I approached a very similar problem, and after asking the right questions at various sources came up with the following...
Any worthy decoder will skip "bad" data until it hits a valid frame header. This is what ID3v2 relies upon to inject additional information into mp3 data. At the server, I'd go with analysis of source MP3 files to only serve valid MP3 frames. If you serve a few silent frames (about 7 should do it), the decoder should have time to settle before ramping up for the next load of (unassociated) MP3 data, avoiding the artefacts you (correctly) assume when concatenating frames from different encoding sessions.

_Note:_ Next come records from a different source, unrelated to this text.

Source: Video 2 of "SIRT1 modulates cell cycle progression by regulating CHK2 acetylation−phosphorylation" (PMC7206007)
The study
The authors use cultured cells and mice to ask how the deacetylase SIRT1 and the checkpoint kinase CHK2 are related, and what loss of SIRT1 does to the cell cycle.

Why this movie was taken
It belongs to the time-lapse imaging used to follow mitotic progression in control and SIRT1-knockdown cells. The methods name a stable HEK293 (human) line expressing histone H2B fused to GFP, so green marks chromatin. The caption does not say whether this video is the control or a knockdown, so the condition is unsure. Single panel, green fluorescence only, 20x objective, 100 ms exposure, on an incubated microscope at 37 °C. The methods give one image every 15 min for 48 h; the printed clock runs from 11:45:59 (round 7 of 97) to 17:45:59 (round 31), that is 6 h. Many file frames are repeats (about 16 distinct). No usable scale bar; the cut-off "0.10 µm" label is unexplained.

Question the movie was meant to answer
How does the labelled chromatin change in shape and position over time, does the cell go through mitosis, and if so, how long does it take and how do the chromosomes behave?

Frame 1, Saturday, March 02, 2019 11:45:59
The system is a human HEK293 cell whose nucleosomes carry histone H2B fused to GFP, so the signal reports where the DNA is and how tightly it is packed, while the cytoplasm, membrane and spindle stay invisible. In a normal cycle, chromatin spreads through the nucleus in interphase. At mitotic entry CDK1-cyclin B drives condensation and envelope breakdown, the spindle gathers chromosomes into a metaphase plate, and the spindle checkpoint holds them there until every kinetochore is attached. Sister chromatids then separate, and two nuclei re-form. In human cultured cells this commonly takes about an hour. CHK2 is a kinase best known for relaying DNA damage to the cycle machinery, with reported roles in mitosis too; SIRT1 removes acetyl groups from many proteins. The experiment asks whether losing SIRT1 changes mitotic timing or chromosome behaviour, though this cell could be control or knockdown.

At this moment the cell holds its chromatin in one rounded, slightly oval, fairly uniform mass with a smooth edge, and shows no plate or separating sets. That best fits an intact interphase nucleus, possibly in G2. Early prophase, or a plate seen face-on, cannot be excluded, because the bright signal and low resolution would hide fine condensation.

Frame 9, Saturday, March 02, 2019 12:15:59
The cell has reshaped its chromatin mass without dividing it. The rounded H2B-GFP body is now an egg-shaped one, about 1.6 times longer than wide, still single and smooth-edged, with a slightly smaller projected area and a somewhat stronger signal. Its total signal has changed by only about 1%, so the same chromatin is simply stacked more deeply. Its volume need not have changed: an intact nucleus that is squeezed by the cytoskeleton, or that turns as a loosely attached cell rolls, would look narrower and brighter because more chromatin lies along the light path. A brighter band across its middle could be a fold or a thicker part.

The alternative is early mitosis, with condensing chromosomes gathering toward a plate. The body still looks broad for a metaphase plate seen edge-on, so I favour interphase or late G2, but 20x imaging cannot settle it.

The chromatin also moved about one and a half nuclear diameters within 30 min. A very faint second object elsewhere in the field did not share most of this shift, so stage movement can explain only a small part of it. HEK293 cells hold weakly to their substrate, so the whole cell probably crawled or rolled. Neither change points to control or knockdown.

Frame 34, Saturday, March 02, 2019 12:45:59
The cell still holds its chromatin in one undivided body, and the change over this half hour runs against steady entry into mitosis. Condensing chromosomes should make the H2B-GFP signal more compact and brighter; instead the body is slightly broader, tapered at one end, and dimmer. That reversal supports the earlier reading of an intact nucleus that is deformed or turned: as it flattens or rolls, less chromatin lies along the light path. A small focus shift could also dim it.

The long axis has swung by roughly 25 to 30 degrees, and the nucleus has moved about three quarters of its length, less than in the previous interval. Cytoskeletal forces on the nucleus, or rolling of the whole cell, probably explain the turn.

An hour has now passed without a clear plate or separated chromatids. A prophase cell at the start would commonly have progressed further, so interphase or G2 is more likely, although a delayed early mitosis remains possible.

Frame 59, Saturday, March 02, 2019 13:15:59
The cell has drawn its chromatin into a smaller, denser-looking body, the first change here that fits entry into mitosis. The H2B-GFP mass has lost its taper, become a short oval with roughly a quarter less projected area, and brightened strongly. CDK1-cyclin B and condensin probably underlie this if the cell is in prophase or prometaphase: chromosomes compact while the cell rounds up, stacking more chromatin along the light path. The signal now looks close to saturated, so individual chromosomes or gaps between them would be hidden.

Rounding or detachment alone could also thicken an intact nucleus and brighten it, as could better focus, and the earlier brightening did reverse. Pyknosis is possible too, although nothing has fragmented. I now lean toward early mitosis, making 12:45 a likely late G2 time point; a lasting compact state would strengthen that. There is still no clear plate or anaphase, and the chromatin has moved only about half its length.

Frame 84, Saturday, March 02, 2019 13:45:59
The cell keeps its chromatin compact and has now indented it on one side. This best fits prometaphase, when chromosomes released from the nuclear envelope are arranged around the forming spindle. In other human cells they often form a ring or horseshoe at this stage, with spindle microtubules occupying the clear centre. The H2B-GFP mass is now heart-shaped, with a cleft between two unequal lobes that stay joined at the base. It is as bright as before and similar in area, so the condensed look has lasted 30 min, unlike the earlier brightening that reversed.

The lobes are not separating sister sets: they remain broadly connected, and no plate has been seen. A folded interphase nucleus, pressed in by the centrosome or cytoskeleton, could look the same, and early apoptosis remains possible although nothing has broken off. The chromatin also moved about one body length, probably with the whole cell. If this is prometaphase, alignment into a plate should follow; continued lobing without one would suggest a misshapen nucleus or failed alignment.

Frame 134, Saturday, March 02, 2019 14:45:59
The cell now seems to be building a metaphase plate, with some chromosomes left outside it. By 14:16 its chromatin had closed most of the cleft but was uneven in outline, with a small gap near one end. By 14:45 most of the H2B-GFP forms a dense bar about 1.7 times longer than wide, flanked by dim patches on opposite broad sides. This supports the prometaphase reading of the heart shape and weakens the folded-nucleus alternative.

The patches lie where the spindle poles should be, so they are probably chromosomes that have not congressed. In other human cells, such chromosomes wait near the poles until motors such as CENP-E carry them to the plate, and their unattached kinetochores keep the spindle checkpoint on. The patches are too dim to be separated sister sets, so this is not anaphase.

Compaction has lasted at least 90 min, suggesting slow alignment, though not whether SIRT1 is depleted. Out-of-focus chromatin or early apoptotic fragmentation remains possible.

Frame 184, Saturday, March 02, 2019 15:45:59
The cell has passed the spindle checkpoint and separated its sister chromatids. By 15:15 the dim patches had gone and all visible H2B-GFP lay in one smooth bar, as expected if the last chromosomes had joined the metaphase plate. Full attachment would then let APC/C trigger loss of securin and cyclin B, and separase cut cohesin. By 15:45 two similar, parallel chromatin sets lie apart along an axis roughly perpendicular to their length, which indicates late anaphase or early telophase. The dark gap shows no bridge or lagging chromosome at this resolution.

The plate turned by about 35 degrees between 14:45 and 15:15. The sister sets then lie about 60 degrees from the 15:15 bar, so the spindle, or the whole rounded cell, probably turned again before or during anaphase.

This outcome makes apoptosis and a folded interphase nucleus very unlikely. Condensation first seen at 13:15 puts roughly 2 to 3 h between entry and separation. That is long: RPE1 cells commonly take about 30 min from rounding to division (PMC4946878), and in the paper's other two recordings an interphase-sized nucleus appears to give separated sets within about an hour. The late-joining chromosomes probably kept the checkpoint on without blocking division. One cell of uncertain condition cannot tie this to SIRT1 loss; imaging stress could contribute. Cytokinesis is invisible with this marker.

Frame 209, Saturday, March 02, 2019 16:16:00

More problematic is the possible switching of MP3 attributes (1/2 channels, output sample rate etc) between one frame to the next. Some decoders get quite upset when confronted with such a stream, resulting in 1/2 speed playback and the like. So, you need to ensure that all your source material is encoded to the same output attributes otherwise you may come unstuck.
You may have seen this already, but if not:
http://www.devhood.com/tutorials/tutorial_details.aspx?tutorial_id=79&printer=t
I don't see why you would want to concatenate the files. Why don't you use some sort of play list system and just change which file your sending. I would think this would allow more flexibility in the long run, and you wouldn't end up with large MP3 files.